One million ethnic Uigurs are being held in a "massive internment camp that is shrouded in secrecy" by the Chinese government, says a United Nations Human Rights panel that has received multiple credible reports to back up their claim (this story has been percolating all summer long). According to Gay McDougall of the U.N. Committee on the Elimination of Racial Discrimination, you can tack an additional million people on to that initial figure: it’s estimated that another one million Muslims living in China’s western Xinjiang autonomous region have also been sent to similar camps for political indoctrination. The reasoning for this, according to Reuters, is that China’s sovereignty in the western Xinjiang autonomous region is being threatened by separatists and Islamic militants. The Uigurs mostly identify as Muslim, so there you go.
At the meeting in Geneva, McDougall was quoted as saying:
“We are deeply concerned at the many numerous and credible reports that we have received that in the name of combating religious extremism and maintaining social stability (China) has changed the Uighur autonomous region into something that resembles a massive internment camp that is shrouded in secrecy, a sort of ‘no rights zone.”
The Chinese, for their part, have responded, "nuh-uh."
From The Globe & Mail:
The Chinese government has flatly denied rounding up large numbers of Muslims into internment centres for political indoctrination, telling a United Nations committee that such places do not exist.

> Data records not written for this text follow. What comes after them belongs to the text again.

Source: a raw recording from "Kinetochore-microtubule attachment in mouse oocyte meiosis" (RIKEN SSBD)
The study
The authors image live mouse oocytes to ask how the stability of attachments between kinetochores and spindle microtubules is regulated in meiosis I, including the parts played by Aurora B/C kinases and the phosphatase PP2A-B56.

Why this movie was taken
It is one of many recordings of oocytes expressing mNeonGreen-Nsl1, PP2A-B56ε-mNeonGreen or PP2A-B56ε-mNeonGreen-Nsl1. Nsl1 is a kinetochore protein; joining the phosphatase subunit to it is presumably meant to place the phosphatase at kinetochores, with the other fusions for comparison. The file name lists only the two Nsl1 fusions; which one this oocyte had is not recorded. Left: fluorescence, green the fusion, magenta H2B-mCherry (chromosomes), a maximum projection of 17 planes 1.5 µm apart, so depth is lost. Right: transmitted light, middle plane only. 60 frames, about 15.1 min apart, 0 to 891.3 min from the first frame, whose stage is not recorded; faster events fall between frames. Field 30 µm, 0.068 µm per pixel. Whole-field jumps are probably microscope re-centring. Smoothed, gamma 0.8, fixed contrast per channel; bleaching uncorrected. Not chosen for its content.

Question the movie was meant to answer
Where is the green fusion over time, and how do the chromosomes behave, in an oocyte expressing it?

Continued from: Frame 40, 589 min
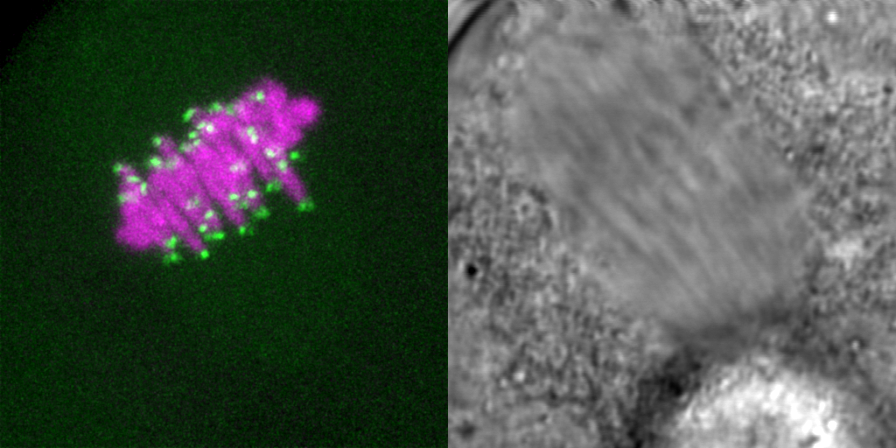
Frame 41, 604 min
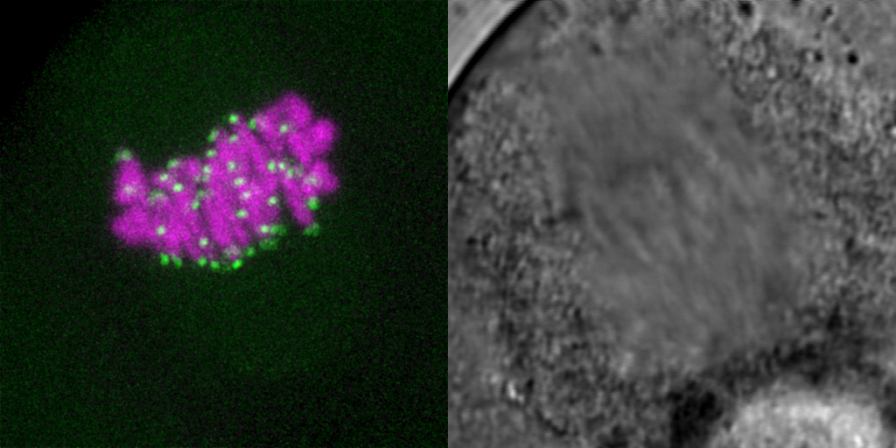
The oocyte remains in metaphase I, but the order it had gained along the plate has partly loosened. Kinetochores facing the far pole still form a fairly continuous row. On the cortical side, the row breaks up and the plate develops a notch. A tapered body now stands out at one rim, with a focus at its poleward tip and a fainter one about 2 µm behind. It may be a bivalent drawn toward the cortical pole, but its partner kinetochores cannot be assigned.

At the other rim, rounded chromatin lobes separate more clearly, while the rod that protruded at 589 min still points toward the far pole. The plate also turns by roughly 10° and fibre streaks look less crisp, so the spindle may have tilted in depth, exaggerating this disorder.

Spindle and cell edge move largely together, giving little evidence of further migration. Homologues have not separated about 9 h after envelope breakdown, and the fusion stays at kinetochores.

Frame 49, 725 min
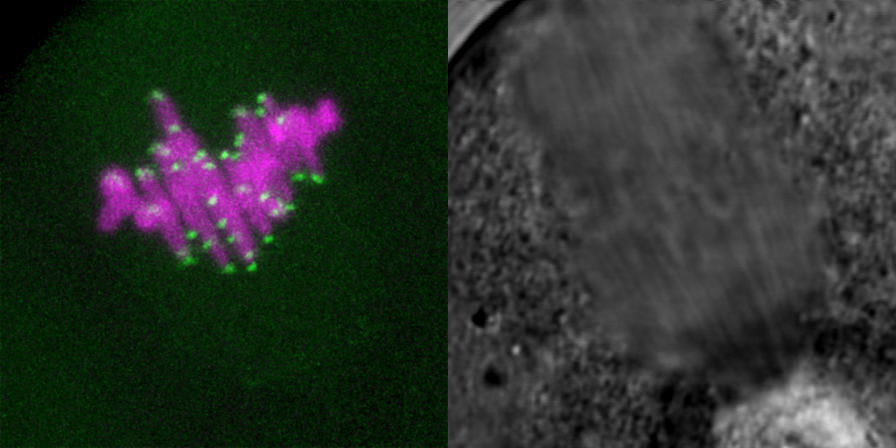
The oocyte is still in metaphase I about 11 h after envelope breakdown, past the seven to ten hours common in other mouse oocytes. Three other oocytes recorded for this set separate their homologues about 4.5–7 h after breakdown, so a delay or arrest now seems likely. Persistent checkpoint signalling from unsettled attachments could explain it, as could fusion expression or imaging stress.

The plate keeps losing and regaining order. At 619 min its bivalents form parallel rods while two rounded bodies stand apart on the cortical side; they merge back by 650 min. A narrow rod then emerges toward the cortical pole, its tip kinetochores about 4 µm beyond the inner row at 680 min, partly retracting by 710 min and extending again by 725 min as the notch deepens. This suggests fluctuating poleward pulling; a homologue that separated early cannot be excluded, because its base is buried. Most homologues seem still joined.

The spindle also rocks back and forth by about 20°. Diffuse fusion signal dips with the transmitted light until 634 min, then nearly triples by 725 min although transmitted light stays dim. Slow accumulation of cytoplasmic signal under passing illumination changes fits this better than imaging alone; kinetochore foci persist.

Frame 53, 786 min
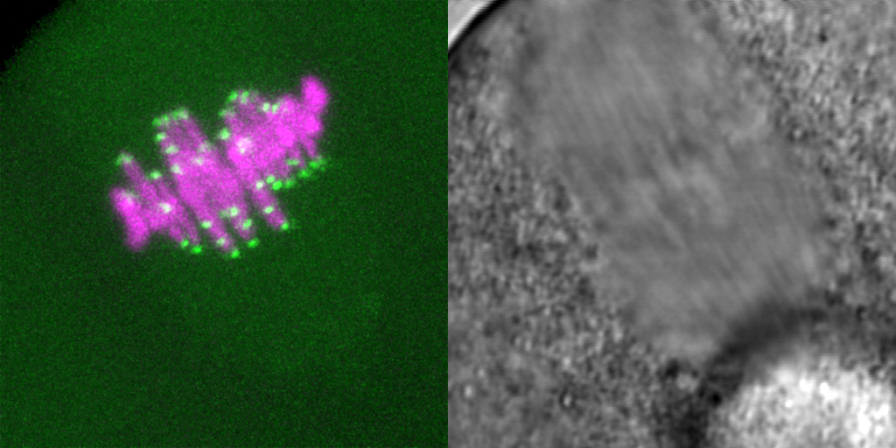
The oocyte remains in metaphase I, still pulling individual chromosome ends beyond the plate and drawing them back. The cortical-side rod shortens by 755 min while another extends toward the far pole, its tip kinetochore reaching about 3 µm beyond the row at 755 min. By 770 min both lie closer to their neighbours. This reversal weakens the case for an early-separated homologue on the cortical side and favours fluctuating tension on joined bivalents, though buried bases still hide their partners.

The plate and spindle axis turn by about 10°, mostly between 755 and 770 min. Bivalents then resolve into parallel rods, and by 786 min most outer kinetochores form two opposing but stepped rows, leaving a cleft on the cortical side.

About 12 h after envelope breakdown, anaphase has still not begun, strengthening the delay or arrest reading without explaining it. Diffuse signal in the fusion channel rises at 786 min as transmitted light also brightens, so an imaging change is plausible; kinetochore foci persist.

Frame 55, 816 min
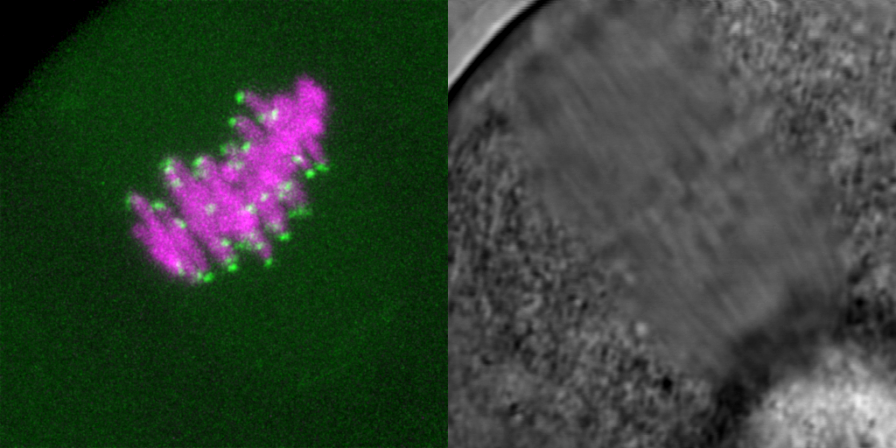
The oocyte still holds metaphase I about 12.7 h after envelope breakdown, and its plate is remodelled again without homologues separating. The cleft on the cortical side closes by 801 min as the chromatin beside it becomes continuous. By 816 min, two narrow tips at one rim each carry a kinetochore toward the cortical pole, probably on bivalents under fluctuating tension, though their bases are buried.

At the opposite rim, the rounded chromatin of 786 min becomes an elongated bundle parallel to its neighbours, with kinetochores at both ends and a gap along its inner side. This rim may have gained bipolar tension. The plate's outline slants by about 13° more and its bivalents by 5–10°, while the fibre streaks hold nearly the same angle, so chromosomes are probably rearranging within the spindle more than turning with it, though changed tilt could contribute.

The cell edge shifts with the spindle, giving little sign of further migration. Diffuse fusion-channel signal falls as transmitted light dims, strengthening the imaging explanation for its peak at 786 min; kinetochore foci persist. Nothing here explains the delay or identifies the fusion.

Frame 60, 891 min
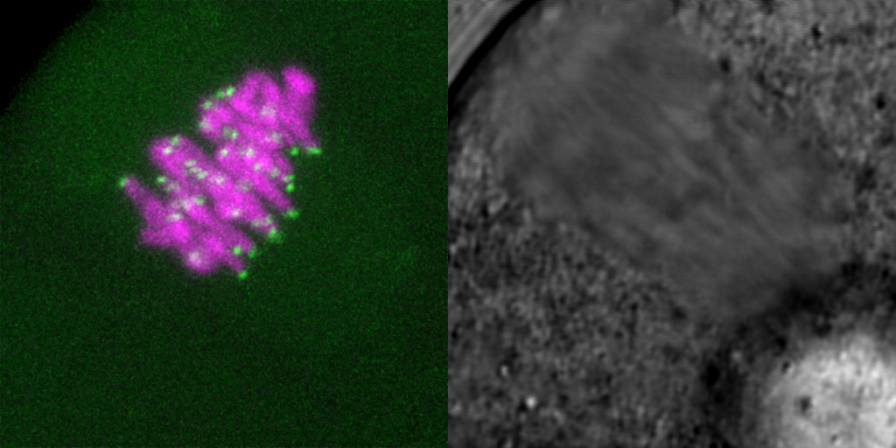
The oocyte ends the recording still in metaphase I, about 14 h after envelope breakdown, with no homologue separation or polar body in view. This strengthens the delay or arrest reading, although a later anaphase cannot be excluded.

The spindle turns again, bivalents and fibre streaks swinging together by roughly 10–20°, and its bivalents keep shifting. The cortical-side cleft reopens by 831 min, is bridged by 876 min and returns as a shallower notch at 891 min. At the rim bundled at 816 min, a narrow rod keeps its kinetochore toward the cortical pole while arms bulge outward beside it. At the other rim, two cortical-side tips still project at 876 min, but are replaced by rounded lobes at 891 min. Fluctuating tension could do this, but many foci now overlie chromatin and fibre streaks look less crisp, so the spindle has probably tilted in depth too.

The fusion stays kinetochore-localised. Recurrent movements suggest attachments are not rigidly locked, but neither they nor the missing anaphase reveals whether PP2A-B56 was tethered.

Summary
The oocyte builds a bipolar spindle and stretches its bivalents across it, but never separates the homologues. It starts in prophase I, chromatin around the nucleolus and fusion in large chromatin-associated foci. Envelope breakdown at 45–60 min, probably driven by Cdk1, accompanies condensation and dispersal of the foci into kinetochore-like puncta. From 91 to 196 min the bivalents spread into an irregular ring, most peripheral kinetochores facing inward, as if arms were pushed off an early microtubule ball. Between 227 and 287 min they straighten along a common axis, tip foci about 5 µm apart against 2–3 µm before. This indicates opposing pulls, probably resisted by chiasmata. One stray bivalent is recovered by 332 min. The metaphase plate then persists, its edges repeatedly remodelled, while the spindle turns and, from 529 to 589 min, probably approaches the cortex. At 891 min, about 14 h after envelope breakdown, no anaphase has occurred.

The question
This movie answers the question partly. Localisation is clear: the fusion sits in chromatin-associated clusters and nucleolar-surface patches at 0 min, then in kinetochore-like foci from about 91 min (see 196, 378 and 589 min) until the end. From 91 to about 360 min the foci nearly double in brightness while diffuse signal fades to the display floor, probably because more fusion loads onto kinetochores. Diffuse cytoplasmic signal climbs again from about 529 min; its peaks at 589 and 786 min follow brighter transmitted light, but the slow rise does not. Chromosome behaviour is also clear in outline: dispersal, biorientation of most bivalents by 287 min, correction of a stray one (302–332 min), and long, restless metaphase (378–891 min). Projection and overlap hide many kinetochore pairs. Because the fusion is unidentified and no matched control is labelled, the movie cannot show what kinetochore PP2A-B56 does to attachment stability.

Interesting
1. A bivalent nearly 7 µm clear of the plate, both foci poleward at 302 min, is stretched by 317 min and back at the plate by 332 min. It probably replaced a same-pole attachment with bipolar ones, so correction still works here. Fairly confident for this bivalent; test with labelled microtubules, imaging every minute, and Aurora B/C inhibition.

2. Metaphase lasts beyond the usual seven to ten hours, although the spindle probably migrates; three other oocytes recorded for this set, their fusions also unrecorded, separate homologues about 4.5–7 h after breakdown. Positioning may proceed without anaphase, with checkpoint signalling holding the oocyte. The absence of anaphase is certain, its cause a guess. Test with Mad2 or securin reporters, Mps1 inhibition, and uninjected and Nsl1-only controls under the same imaging.

3. In prophase the fusion forms flat patches on the nucleolar surface as well as round foci; one other oocyte of the set shows similar patches, while two show only faint or no foci. Centromeric chromatin may be spread there, or overexpressed fusion may bind elsewhere. The pattern is clear, its meaning uncertain. Test by co-staining CENP-A, satellite DNA and endogenous Nsl1, and lowering expression.

The idea that “Xinjiang is a ‘no-rights zone’ is completely against the facts,” Hu Lianhe, deputy director-general of the Communist Party’s United Front Work Department, told members of the Committee on the Elimination of Racial Discrimination in Geneva Monday. He acknowledged that some criminals were given what he called “vocational education and employment training.”
But, he said, “there are no such things as re-education centres.” He added: “the argument that one million Uyghurs are detained in re-education centres is completely untrue.”
Well, that’d be great, were it not for the fact that as the Globe & Mail points out, an instructor who formerly worked at one of these imaginary re-education centers, along with a number of former detainees have stated that, yep, the camps are totally a thing. Satellite imagery of the camps? There’s some of that out there, too.
Those sent for re-education are said to be forced to take classes on Chinese communist ideology and Mandarin language classes.
Whether anything will become of the allegations put forth at the U.N. Committee on the Elimination of Racial Discrimination, or if additional evidence of re-education camps will be uncovered, remains to be seen.